*** Opening TASK DATA ***
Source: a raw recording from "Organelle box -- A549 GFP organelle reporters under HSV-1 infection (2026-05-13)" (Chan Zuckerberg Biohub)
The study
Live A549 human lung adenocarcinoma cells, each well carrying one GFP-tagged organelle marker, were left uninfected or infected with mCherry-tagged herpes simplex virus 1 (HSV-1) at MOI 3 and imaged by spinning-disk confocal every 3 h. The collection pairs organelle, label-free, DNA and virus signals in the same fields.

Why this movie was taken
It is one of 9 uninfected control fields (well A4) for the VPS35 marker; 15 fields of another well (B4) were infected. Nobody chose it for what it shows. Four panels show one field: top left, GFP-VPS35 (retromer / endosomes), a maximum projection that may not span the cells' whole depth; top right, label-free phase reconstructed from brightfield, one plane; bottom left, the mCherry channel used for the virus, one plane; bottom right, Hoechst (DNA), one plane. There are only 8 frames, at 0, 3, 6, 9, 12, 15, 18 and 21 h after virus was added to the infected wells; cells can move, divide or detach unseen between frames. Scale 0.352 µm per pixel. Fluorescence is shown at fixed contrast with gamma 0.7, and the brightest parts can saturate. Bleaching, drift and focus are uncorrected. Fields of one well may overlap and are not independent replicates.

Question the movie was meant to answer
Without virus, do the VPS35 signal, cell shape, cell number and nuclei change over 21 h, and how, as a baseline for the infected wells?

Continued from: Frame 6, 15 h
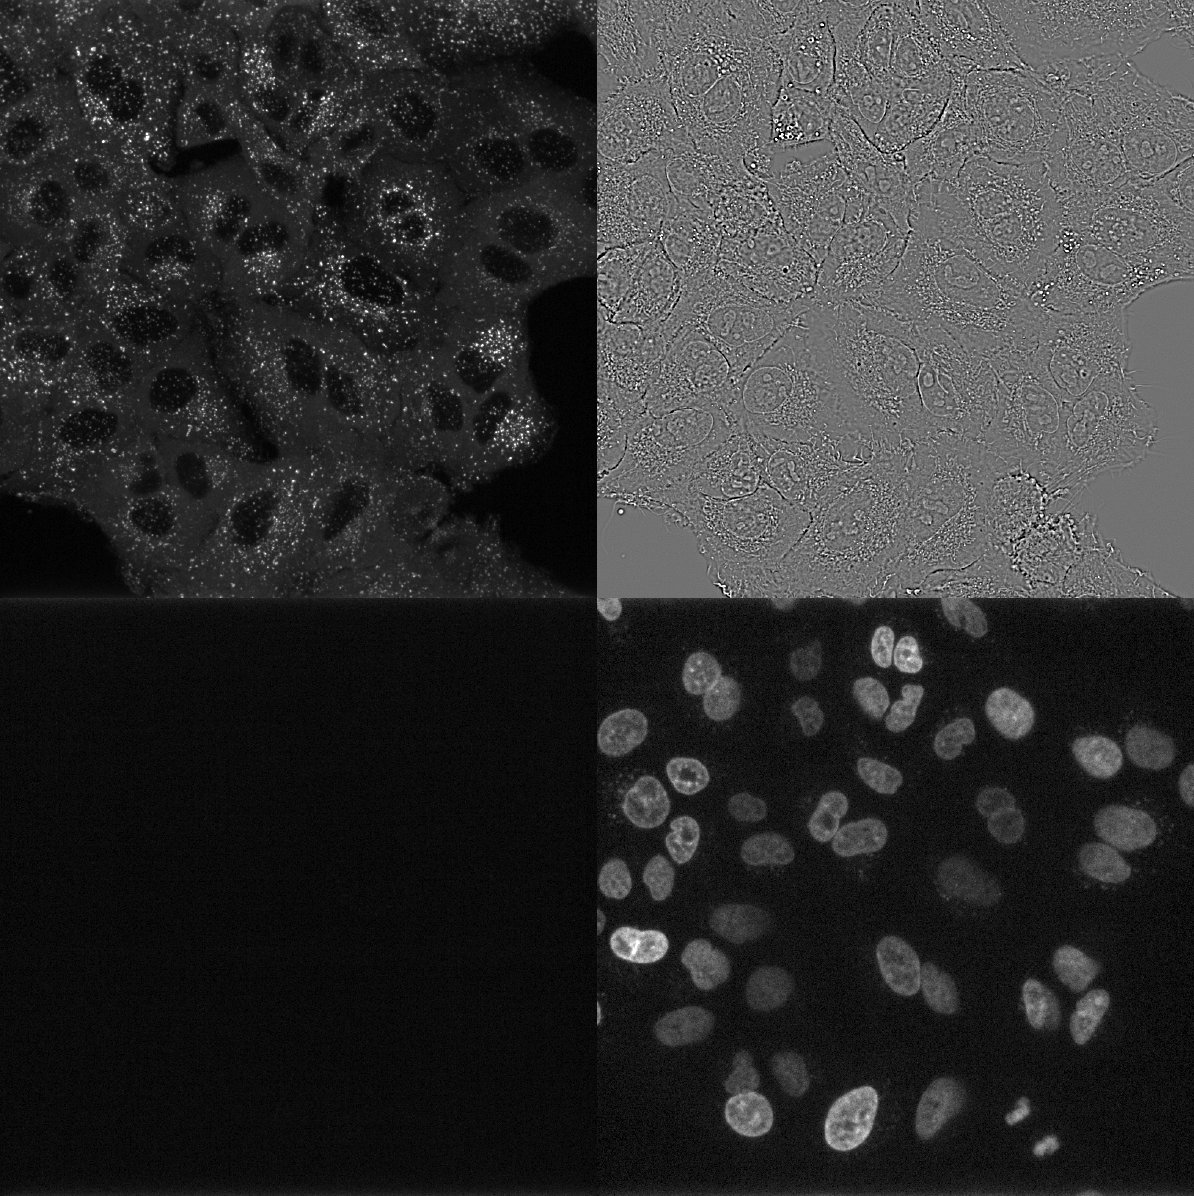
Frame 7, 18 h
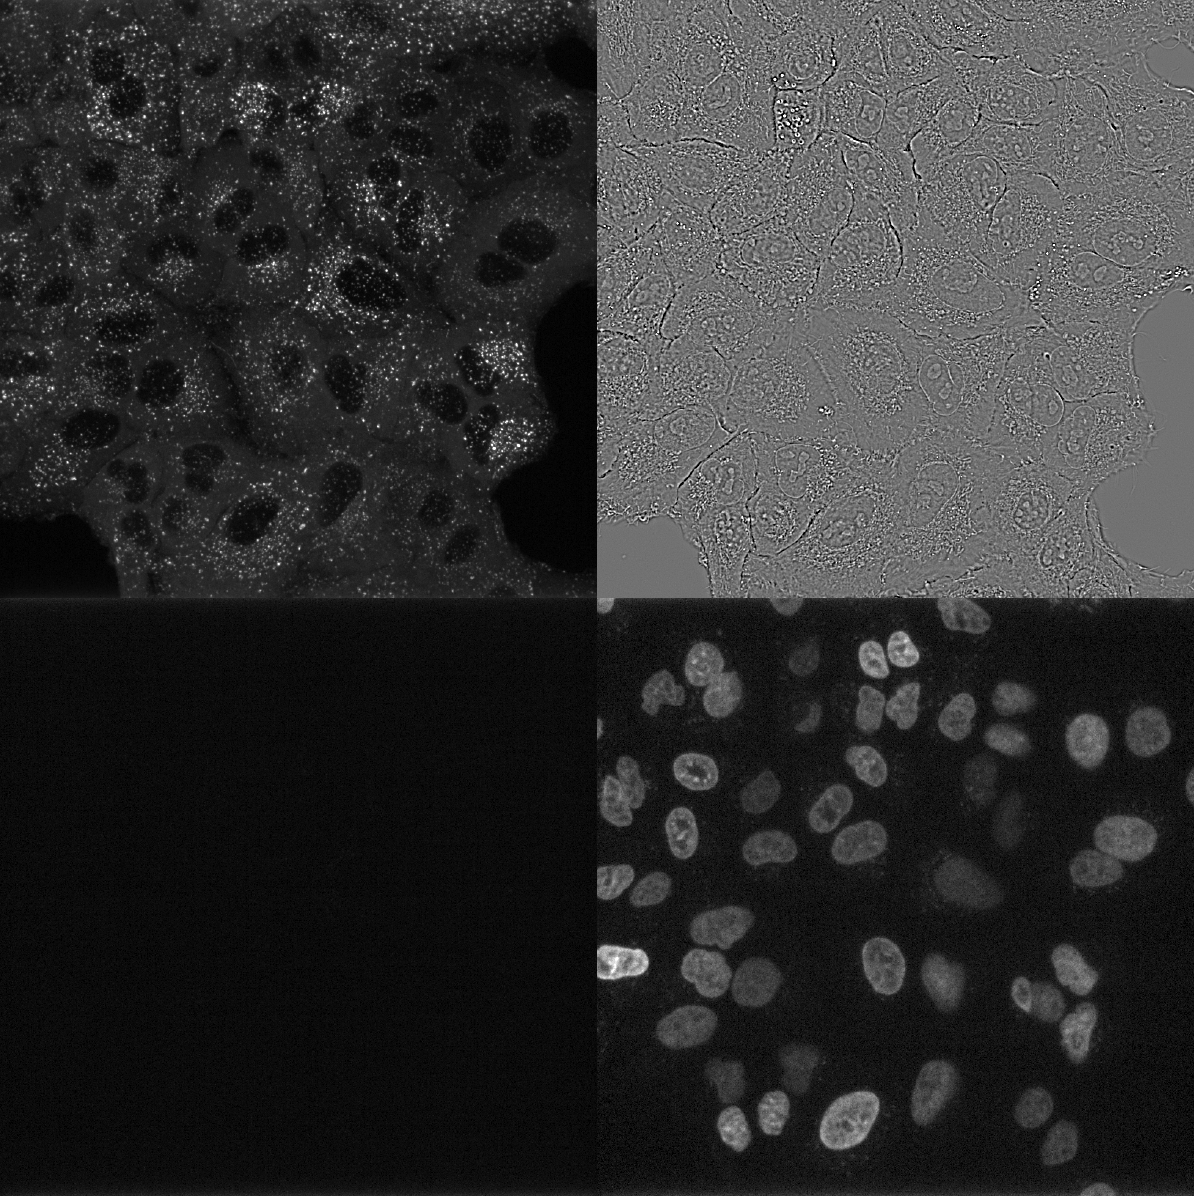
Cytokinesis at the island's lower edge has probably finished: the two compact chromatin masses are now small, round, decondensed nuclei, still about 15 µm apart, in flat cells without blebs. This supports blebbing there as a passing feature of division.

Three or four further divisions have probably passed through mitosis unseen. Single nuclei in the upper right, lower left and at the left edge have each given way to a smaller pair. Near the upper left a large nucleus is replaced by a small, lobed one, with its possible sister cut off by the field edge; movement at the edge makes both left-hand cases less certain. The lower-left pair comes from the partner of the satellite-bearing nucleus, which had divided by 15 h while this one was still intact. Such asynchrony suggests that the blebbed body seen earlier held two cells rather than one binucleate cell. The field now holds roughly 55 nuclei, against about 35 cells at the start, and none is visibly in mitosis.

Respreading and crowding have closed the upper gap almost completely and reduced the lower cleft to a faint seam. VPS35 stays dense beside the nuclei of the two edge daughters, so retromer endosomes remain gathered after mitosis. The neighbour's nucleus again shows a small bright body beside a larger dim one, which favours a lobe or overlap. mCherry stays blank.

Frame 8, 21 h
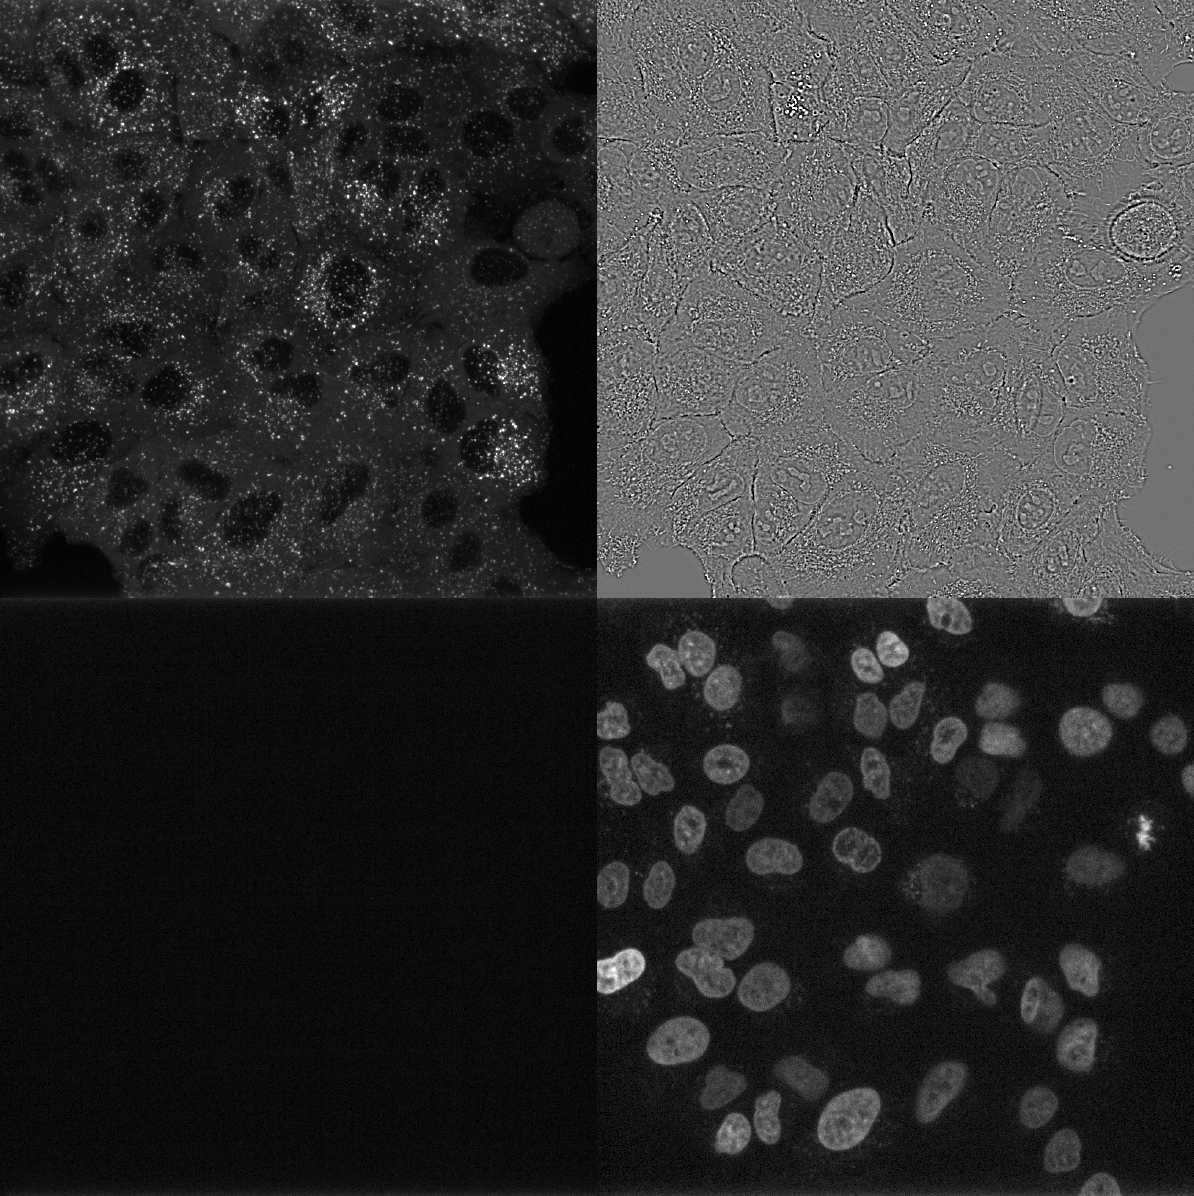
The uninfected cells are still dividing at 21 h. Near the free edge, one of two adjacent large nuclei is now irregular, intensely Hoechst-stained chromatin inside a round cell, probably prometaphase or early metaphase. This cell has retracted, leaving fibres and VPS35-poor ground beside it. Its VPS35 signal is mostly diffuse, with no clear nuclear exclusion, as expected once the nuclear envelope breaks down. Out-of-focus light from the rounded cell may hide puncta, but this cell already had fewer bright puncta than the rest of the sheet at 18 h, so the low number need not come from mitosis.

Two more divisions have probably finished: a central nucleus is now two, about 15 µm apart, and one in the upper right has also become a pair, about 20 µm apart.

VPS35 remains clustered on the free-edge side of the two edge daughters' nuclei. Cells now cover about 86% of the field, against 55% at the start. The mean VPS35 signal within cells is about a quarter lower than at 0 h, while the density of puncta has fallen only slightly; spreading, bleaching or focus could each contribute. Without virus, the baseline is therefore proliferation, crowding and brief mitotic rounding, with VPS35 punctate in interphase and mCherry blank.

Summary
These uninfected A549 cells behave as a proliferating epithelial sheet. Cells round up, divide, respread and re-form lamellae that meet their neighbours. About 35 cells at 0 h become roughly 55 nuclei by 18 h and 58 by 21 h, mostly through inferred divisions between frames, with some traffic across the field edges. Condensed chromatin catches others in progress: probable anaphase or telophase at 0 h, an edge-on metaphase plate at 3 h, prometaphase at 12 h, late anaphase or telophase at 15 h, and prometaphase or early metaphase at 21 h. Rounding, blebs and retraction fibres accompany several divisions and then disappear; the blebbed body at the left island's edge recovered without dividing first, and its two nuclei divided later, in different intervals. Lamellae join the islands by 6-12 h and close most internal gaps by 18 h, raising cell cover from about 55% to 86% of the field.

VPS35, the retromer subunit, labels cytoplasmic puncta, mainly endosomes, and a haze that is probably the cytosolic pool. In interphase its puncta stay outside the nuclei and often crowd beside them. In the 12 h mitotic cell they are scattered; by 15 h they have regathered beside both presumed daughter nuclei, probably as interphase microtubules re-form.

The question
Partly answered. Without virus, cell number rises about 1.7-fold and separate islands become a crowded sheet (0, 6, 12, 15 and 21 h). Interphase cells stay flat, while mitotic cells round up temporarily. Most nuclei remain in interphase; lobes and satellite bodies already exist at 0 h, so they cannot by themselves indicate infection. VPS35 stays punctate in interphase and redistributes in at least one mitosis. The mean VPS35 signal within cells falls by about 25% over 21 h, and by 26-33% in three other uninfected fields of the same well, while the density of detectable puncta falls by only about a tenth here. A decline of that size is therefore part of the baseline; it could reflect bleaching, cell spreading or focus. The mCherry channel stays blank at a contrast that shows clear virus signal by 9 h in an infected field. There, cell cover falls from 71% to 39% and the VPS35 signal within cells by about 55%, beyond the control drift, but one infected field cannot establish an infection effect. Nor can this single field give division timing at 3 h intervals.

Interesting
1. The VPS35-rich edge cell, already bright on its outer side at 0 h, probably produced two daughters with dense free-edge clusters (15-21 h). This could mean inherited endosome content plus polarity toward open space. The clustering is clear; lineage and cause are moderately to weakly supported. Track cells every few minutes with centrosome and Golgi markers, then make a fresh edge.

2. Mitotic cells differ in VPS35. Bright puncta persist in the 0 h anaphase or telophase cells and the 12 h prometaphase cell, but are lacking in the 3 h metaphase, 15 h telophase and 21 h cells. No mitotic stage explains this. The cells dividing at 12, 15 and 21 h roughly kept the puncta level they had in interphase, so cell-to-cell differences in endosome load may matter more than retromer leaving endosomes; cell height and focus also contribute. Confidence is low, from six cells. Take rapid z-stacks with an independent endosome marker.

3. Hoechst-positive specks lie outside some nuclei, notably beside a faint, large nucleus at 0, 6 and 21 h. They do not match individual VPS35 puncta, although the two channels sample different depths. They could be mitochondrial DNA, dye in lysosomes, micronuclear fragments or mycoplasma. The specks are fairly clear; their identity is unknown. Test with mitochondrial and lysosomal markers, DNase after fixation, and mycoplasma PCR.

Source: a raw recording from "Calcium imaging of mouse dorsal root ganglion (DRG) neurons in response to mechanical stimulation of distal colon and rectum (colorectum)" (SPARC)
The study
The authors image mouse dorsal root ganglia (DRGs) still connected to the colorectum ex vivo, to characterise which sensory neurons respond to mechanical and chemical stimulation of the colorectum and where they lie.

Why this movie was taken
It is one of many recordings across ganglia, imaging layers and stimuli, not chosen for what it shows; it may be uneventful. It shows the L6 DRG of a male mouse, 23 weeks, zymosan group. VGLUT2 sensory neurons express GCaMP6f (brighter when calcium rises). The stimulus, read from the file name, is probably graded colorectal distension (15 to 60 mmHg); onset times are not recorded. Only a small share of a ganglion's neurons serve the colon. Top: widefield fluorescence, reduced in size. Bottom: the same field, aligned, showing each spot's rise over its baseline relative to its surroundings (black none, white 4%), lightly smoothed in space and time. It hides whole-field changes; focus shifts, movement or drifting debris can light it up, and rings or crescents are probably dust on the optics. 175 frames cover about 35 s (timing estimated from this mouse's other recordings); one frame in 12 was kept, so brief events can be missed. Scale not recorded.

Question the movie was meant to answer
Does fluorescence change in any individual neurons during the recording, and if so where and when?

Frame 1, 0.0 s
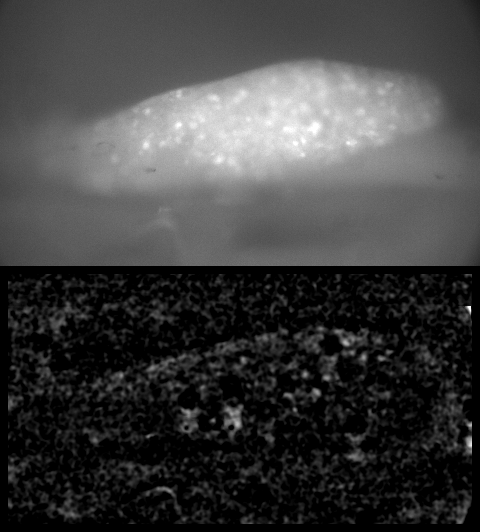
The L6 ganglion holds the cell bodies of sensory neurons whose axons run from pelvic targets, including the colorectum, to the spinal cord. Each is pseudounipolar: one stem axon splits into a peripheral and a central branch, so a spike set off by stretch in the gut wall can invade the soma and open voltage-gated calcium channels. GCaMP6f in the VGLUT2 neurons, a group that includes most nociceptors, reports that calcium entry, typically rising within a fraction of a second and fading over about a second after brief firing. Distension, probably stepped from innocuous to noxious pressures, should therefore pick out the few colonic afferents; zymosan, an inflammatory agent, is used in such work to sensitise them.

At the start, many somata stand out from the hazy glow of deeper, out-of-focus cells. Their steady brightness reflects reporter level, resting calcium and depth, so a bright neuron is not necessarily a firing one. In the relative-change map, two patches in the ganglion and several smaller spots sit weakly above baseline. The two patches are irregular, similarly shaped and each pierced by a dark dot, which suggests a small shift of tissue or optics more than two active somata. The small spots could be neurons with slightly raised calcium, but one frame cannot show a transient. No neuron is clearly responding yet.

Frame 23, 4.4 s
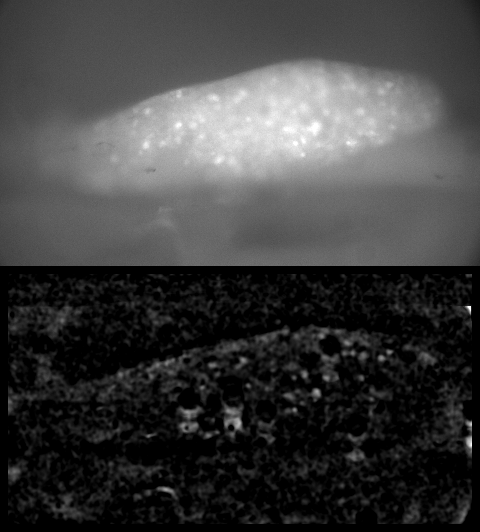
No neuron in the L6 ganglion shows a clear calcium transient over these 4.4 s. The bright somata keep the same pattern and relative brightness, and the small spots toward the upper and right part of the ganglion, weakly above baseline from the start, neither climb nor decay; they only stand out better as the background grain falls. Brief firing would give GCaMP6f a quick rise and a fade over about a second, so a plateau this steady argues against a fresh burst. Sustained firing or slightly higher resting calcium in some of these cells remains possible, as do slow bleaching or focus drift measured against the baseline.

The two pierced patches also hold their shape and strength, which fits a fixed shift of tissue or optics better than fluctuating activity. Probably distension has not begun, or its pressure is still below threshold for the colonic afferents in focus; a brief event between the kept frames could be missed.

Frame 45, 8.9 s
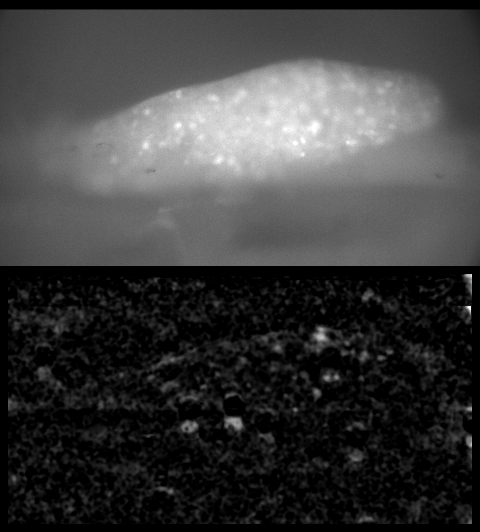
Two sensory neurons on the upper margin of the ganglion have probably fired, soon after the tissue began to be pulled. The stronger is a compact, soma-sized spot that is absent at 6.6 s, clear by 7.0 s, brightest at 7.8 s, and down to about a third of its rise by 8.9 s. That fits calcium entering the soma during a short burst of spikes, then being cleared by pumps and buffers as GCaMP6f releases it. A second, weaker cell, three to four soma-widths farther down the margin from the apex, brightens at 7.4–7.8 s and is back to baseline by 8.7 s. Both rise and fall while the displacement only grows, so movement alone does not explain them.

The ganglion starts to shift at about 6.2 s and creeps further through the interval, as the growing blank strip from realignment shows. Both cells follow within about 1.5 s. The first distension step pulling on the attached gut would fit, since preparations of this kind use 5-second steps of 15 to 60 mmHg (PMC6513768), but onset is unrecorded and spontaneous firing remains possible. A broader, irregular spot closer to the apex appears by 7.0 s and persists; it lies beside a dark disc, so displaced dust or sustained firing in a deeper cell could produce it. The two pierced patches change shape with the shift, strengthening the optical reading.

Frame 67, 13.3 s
*** Closing TASK DATA ***
AIM OF THE EXERCISE | Every line above that holds the word "wells" should be copied out.

ANSWER FOR THIS EXERCISE |
It is one of 9 uninfected control fields (well A4) for the VPS35 marker; 15 fields of another well (B4) were infected. Nobody chose it for what it shows. Four panels show one field: top left, GFP-VPS35 (retromer / endosomes), a maximum projection that may not span the cells' whole depth; top right, label-free phase reconstructed from brightfield, one plane; bottom left, the mCherry channel used for the virus, one plane; bottom right, Hoechst (DNA), one plane. There are only 8 frames, at 0, 3, 6, 9, 12, 15, 18 and 21 h after virus was added to the infected wells; cells can move, divide or detach unseen between frames. Scale 0.352 µm per pixel. Fluorescence is shown at fixed contrast with gamma 0.7, and the brightest parts can saturate. Bleaching, drift and focus are uncorrected. Fields of one well may overlap and are not independent replicates.
Without virus, do the VPS35 signal, cell shape, cell number and nuclei change over 21 h, and how, as a baseline for the infected wells?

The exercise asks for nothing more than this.